人間は自然に「雰囲気」のような抽象的な概念を通じてコミュニケーションをとる。しかしながら、現在の画像編集ベンチマークは主に明示的で文字通りのコマンドに焦点を当てており、抽象的な指示はほとんど調査されていない。本研究では、まず抽象的画像編集の定義と分類体系を形式化する。この困難な領域における指示追従性を測定するために、我々はEntity-Rubricsを導入する。これは抽象的な編集を個々のエンティティレベルの評価に分解し、人間の判断と強い相関を達成するフレームワークである。このフレームワークに加えて、多様な実世界シーンにわたる抽象的画像編集に特化した最初のベンチマークであるAbstractEditを提供する。このデータセットで11の主要モデルを評価した結果、標準的なアーキテクチャは意図と保存のバランスを取るのに苦労し、一般的に過小編集または過剰編集に陥るという根本的な課題が明らかになった。我々の分析は、有意義な改善を推進するには、高度なLLMテキストエンコーダと反復的思考の統合に大きく依存することを示している。将来的には、我々のエンティティベースのパラダイムは評価を超えて一般化し、報酬モデルとして機能したり、モデルが抽象的なコミュニケーションを正しく解釈できるようにしたり、テスト時の批評ループで特定の失敗を強調したりすることができる。最終的に、本研究がシームレスなマルチモーダル対話への足がかりとなり、機械の硬直的な実行と人間の自然で自由なコミュニケーション方法との間のギャップを埋めることを願っている。

English

Humans naturally communicate through abstract concepts like "mood". However, current image editing benchmarks focus primarily on explicit, literal commands, leaving abstract instructions largely underexplored. In this work, we first formalize the definition and taxonomy of abstract image editing. To measure instruction-following in this challenging domain, we introduce Entity-Rubrics, a framework that breaks down abstract edits into individual, entity-level assessments and achieves strong correlation with human judgment. Alongside this framework, we contribute AbstractEdit, the first benchmark dedicated to abstract image editing across diverse real-world scenes. Evaluating 11 leading models on this dataset reveals a fundamental challenge: standard architectures struggle to balance intent and preservation, commonly defaulting to under-editing or over-editing. Our analysis demonstrates that driving meaningful improvements relies heavily on integrating advanced LLM text encoders and iterative thinking.
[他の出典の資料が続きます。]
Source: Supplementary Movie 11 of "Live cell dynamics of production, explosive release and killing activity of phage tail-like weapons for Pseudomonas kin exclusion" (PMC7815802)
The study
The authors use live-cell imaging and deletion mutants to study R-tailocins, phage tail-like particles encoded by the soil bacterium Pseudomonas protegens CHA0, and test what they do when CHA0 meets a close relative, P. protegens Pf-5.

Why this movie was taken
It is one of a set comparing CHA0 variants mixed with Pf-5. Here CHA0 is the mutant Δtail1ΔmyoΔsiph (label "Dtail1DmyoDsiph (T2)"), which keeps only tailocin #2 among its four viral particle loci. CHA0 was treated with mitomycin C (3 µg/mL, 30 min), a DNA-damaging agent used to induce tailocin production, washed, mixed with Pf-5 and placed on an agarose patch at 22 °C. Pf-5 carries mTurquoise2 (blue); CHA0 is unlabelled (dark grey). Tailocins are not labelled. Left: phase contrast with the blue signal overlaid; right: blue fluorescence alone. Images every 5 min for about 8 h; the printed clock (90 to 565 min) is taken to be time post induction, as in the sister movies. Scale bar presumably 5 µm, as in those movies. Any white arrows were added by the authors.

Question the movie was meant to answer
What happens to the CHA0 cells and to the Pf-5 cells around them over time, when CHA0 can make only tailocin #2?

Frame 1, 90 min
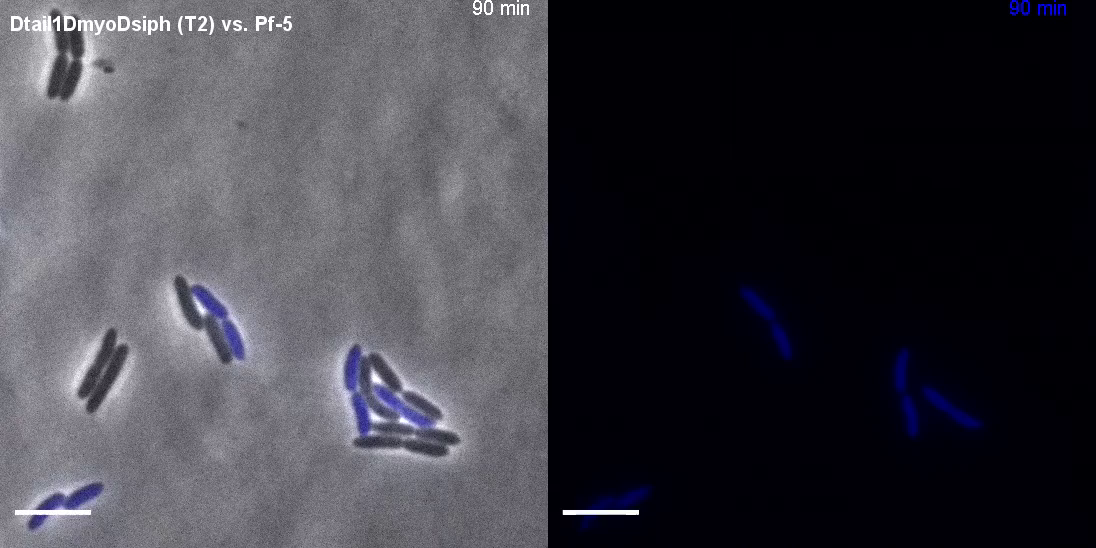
Two closely related soil bacteria share this agarose patch: unlabelled CHA0, primed to make a weapon, and Pf-5, its potential target, marked by cytoplasmic mTurquoise2. In related pseudomonads, mitomycin C damage activates RecA, which relieves repression of tailocin genes. The cell assembles contractile, DNA-free tail particles in its cytoplasm, but has no secretion route for them. Phage-type holin and endolysin open the envelope, so release kills the producer. A freed R-tailocin binds surface sugars, usually LPS, on a susceptible cell, contracts, and drives its tube through the envelope, collapsing the membrane potential. With only tailocin #2 left, this mutant tests whether that one locus can support both producer lysis and killing of Pf-5.

At 90 min neither step is visible. CHA0 cells are intact, phase-dark rods, so their envelopes still hold dense cytoplasm; particles may already be assembling inside, but they are unlabelled. Pf-5 cells are also intact and retain mTurquoise2, and end-to-end pairs, one still joined at a narrow waist, suggest recent or ongoing division. The strains touch in two mixed groups, while one CHA0 pair, a CHA0 foursome and a Pf-5 pair stand apart, allowing near and distant effects to be compared.

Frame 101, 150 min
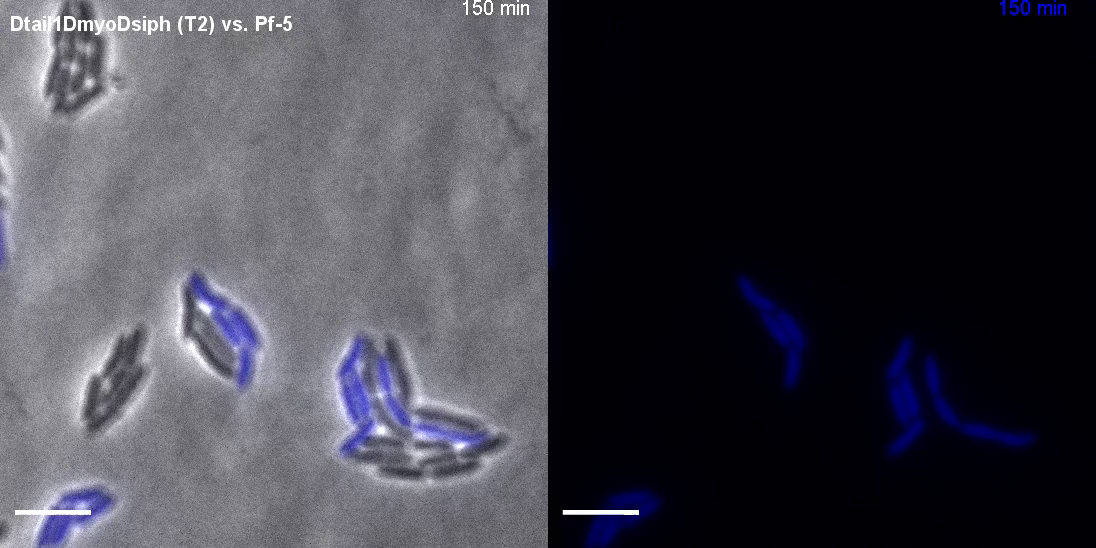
Both strains are still growing and dividing, so the system remains in the phase before any visible lysis or killing. The isolated CHA0 pair becomes five or six cells and the foursome a tighter cluster of roughly twice as many, while Pf-5 pairs in contact with CHA0 reach about four cells. Both populations thus at least double in an hour, bending and sliding past one another as they elongate.

CHA0 division is uneven, however. In the isolated pair, one cell divides by about 100 min and its two daughters do not divide again, while its partner divides by 120 min and its descendants divide again around 150 min. Two CHA0 rods wedged end to end between Pf-5 in the larger mixed group also stay undivided. Some cells may therefore be held in an SOS division block while kin have escaped it, though this does not show which are assembling tailocin #2.

One CHA0 cell beside Pf-5 in the smaller group pales from about 100 min, clearly by 115 min, while the dark CHA0 rod against it stays dark. Defocus is thus unlikely, and it may be losing cytoplasmic density, although it keeps its rod outline. Pf-5 retains mTurquoise2 and keeps growing even against CHA0, so contact alone is not harming it.

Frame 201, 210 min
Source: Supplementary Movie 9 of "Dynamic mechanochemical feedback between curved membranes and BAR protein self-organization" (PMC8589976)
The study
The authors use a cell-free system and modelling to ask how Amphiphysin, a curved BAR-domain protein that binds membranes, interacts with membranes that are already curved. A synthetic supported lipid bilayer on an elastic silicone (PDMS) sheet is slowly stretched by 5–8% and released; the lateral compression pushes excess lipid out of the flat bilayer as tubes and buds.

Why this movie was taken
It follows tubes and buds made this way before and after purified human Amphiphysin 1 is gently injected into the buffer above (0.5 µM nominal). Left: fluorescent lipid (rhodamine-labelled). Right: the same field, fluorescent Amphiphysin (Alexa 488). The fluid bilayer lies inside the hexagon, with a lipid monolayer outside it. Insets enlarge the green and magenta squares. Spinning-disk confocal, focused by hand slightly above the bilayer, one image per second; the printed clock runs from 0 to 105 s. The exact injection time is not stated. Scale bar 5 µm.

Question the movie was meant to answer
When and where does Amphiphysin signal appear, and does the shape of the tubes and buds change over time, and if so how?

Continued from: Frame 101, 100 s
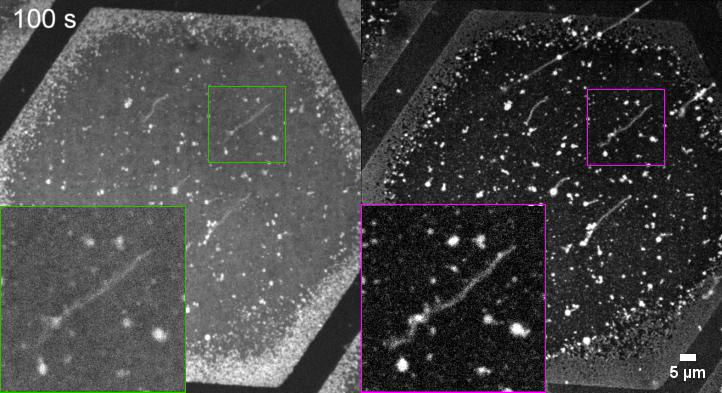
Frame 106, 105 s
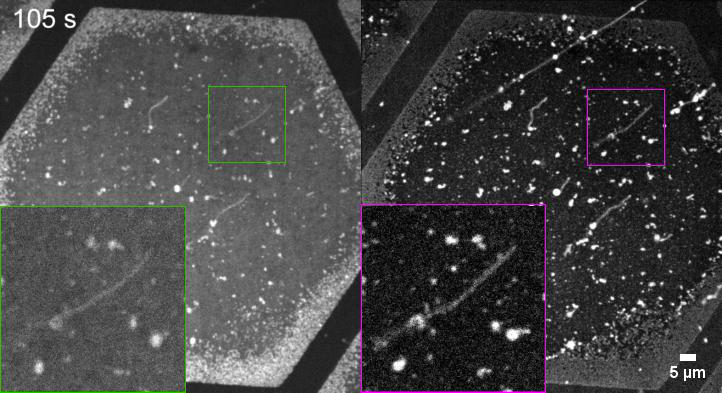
Amphiphysin-coated membrane ends the movie as flexible tubes alongside unconverted buds, with no clear further elongation. In the enlarged region, the long tube keeps its upper end and bends gently; its lower segment nearly vanishes at 102 s and returns, reaching the inset's edge by 104 s, so focus probably explains the apparent gain. A bright knot on the tube stays put in both channels while the tip swings, as neighbouring buds lying beneath it would, although a branch is possible.

The tailed bud left of centre still has its round head, and the short-tailed bud in the enlarged region only swivels. The tube to the left of this region bends into a hook, again without visible stiffening. The beaded thread extends and sharpens along the same line, again with faint lipid in register, which supports a coated membrane filament.

Overall, Amphiphysin signal appeared first on pre-curved membrane, short tails followed on a few buds within one or two seconds, and these lengthened steadily for about 40 s until several buds had become tubes. This order fits curvature-favoured binding followed by remodelling as protein accumulates, though without a protein-free control in this movie, causation is inferred.

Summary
Lateral compression has pushed excess lipid out of the flat bilayer, leaving round buds and flexible tubes on it. From 0 to 19 s these carry no detectable Amphiphysin; tubes swing and bend while most buds stay put. Injection is marked from 16 s, and the protein channel saturates at 20–21 s, probably from stray light or a detector artefact. At 22 s Amphiphysin marks many buds and tubes while the flat bilayer stays nearly as dark as the lipid-free gap, which fits binding favoured by curvature. Within one or two seconds a round bud in the enlarged region moves off its resting place on a short tail, and a large central bud soon shows one too. These stalks then lengthen steadily while their heads shrink. The enlarged one spans about 4 µm at 26–32 s, 8–9 µm at 45 s and about 14 µm at 58 s, when its head is gone; it levels off near 20 µm from about 65 s. The central bud keeps its head until nearly 70 s, and a third bud puts out a tail from about 37 s. Most buds remain compact. Bound Amphiphysin probably draws stored bud lipid into narrower tubes, perhaps stopping when that lipid runs out or membrane tension balances the pull.

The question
The movie answers this largely. Amphiphysin signal is absent at 0–19 s and first resolvable at 22 s, on buds and tubes rather than the flat bilayer. Exact onset is hidden by saturation at 20–21 s, and stacked membrane could exaggerate the preference. Shape does change, gradually rather than suddenly: tails are seen from 23–24 s, clear lengthening from about 33 s, headless tubes at 58–72 s, and stable lengths to 105 s, in both channels. The change is uneven, since most buds stay round. Focus drift and tilting limit length measurements, most of all for the first tails. This movie has no protein-free control and cannot by itself prove cause, but in the study's lipid-only movie (Supplementary Movie 3) tubes instead shorten into round buds over minutes, the opposite direction.

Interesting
Neighbouring buds differ in fate and timing: some become tubes, one still has its head and a short tail at the end, and most stay round. Conversion may need an open neck, enough bound protein or low local tension. I am fairly sure of the unevenness, not the cause. Bleaching the lipid of single buds and watching for recovery would test neck connection; protein per lipid could be compared between fates.

Coated tubes still bend within a second, even after elongation. Coverage may be incomplete, or the scaffold flexible. I am confident of the bending; unchanged stiffness is unproven. Faster imaging of thermal fluctuations at several protein concentrations, with and without Amphiphysin, would measure it.

Late in the movie (58 to 105 s), the speckled margin and outer monolayer carry a diffuse Amphiphysin haze that the flat bilayer largely lacks. Above the lipid-free gap, the margin's haze is several times that of the flat bilayer, more than its extra lipid explains. Lipid-packing defects or exposed silicone might capture protein there. I am only moderately sure, because focus and background contribute. A buffer wash, an amphipathic-helix mutant and a non-binding fluorescent protein would separate these possibilities.

Looking forward, our entity-based paradigm can generalize beyond assessment to serve as a reward model, enable models to correctly interpret abstract communication, or highlight specific failures in test-time critique loops. Ultimately, we hope this work serves as a stepping stone toward seamless multimodal interaction, closing the gap between rigid machine execution and the natural, open-ended way humans communicate.